LADA President & CEO Presents at Lupus International Congress
Lupus and Allied Diseases Association President & CEO Kathleen Arntsen delivered a dynamic and informative presentation during the 13th International Lupus Congress urging people with lupus and their loved ones to become empowered and effective personal and public advocates. The goal of the session was for attendees to realize the positive impact of their participation in healthcare and research advocacy efforts. An overview of self-advocacy that included patient-centric care, stressing the importance of being engaged in one's own medical care to improve access and quality of life was also provided. Inspirational bits of Kathleen's personal lupus journey, road to empowerment, and advocacy experiences were woven throughout the presentation. Attendees came prepared to step up and shared their advocacy program initiatives in an interactive audience exercise at the end of the session.

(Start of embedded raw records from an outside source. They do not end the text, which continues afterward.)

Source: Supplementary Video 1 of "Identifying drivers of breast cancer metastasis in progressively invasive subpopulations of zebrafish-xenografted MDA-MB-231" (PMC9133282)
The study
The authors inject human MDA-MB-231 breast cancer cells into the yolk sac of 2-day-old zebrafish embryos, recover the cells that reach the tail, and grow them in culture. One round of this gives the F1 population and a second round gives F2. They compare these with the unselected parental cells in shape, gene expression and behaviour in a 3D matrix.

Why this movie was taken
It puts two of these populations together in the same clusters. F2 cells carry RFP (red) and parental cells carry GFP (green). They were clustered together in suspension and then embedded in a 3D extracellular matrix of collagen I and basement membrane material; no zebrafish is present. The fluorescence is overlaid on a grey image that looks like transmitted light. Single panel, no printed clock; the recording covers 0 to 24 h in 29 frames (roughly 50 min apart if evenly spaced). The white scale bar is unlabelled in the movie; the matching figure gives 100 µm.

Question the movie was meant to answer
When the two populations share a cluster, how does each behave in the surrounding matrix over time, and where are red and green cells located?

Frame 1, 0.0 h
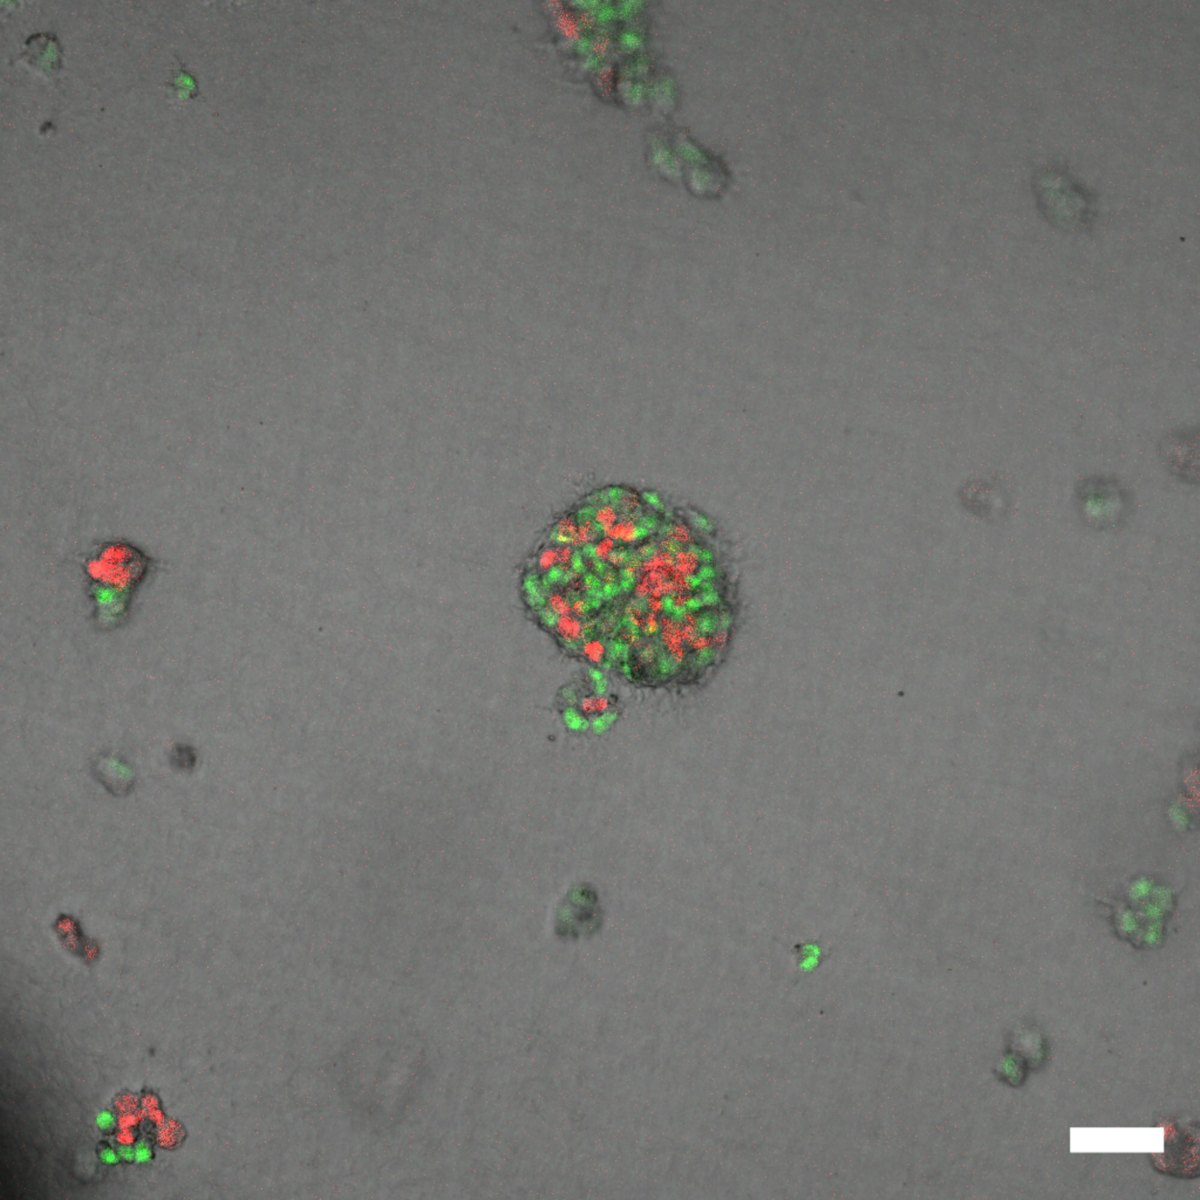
Two populations of one human breast cancer line share these clusters: parental MDA-MB-231 cells, marked by GFP, and F2 descendants, marked by RFP and selected by two rounds of reaching the zebrafish tail. MDA-MB-231 is a mesenchymal-like line with little E-cadherin, so its cells generally hold together weakly. In collagen-rich gels such cells typically invade by extending actin-driven protrusions, gripping fibres through integrins, pulling with actomyosin and, where pores are tight, cutting matrix with proteases such as MT1-MMP. Laminin-rich basement membrane material adds other adhesion cues. The co-culture asks whether F2 cells leave differently from parental cells, whether either leads or follows, and whether the two sort apart within a cluster.

For now the cells are still gathered in clusters and no strand of cells has entered the gel. The main cluster, roughly 200 µm across, is compact and rounded, with parental and F2 cells intermingled in small patches; both reach the edge, though parental cells occupy much of it. Fine, hair-like projections already fringe its rim, probably early protrusions probing the matrix or fibres under tension; their owners cannot be identified. A small mixed cluster touches its lower side, and scattered smaller groups vary in composition, several of them out of focus.

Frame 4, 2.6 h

"It was an honor to lead an interactive session on advocacy at the Lupus 2019 Meeting where lupus advocates from around the world shared their amazing efforts to improve lives,” commented Kathleen. “I am proud to be an advocate in the lupus community and stand alongside these incredible warriors.” Fighting for decades to make sure that the patient voice is recognized in the research, healthcare, regulatory and public policy arenas, Kathleen advises others on how to take part in the advocacy process. “The wonderful thing about being an advocate is that you can make your voice heard from anyplace, including the comfort of your home and you can even be in your sweats or pajamas. Each of you has the power and the passion to make a difference through advocacy.”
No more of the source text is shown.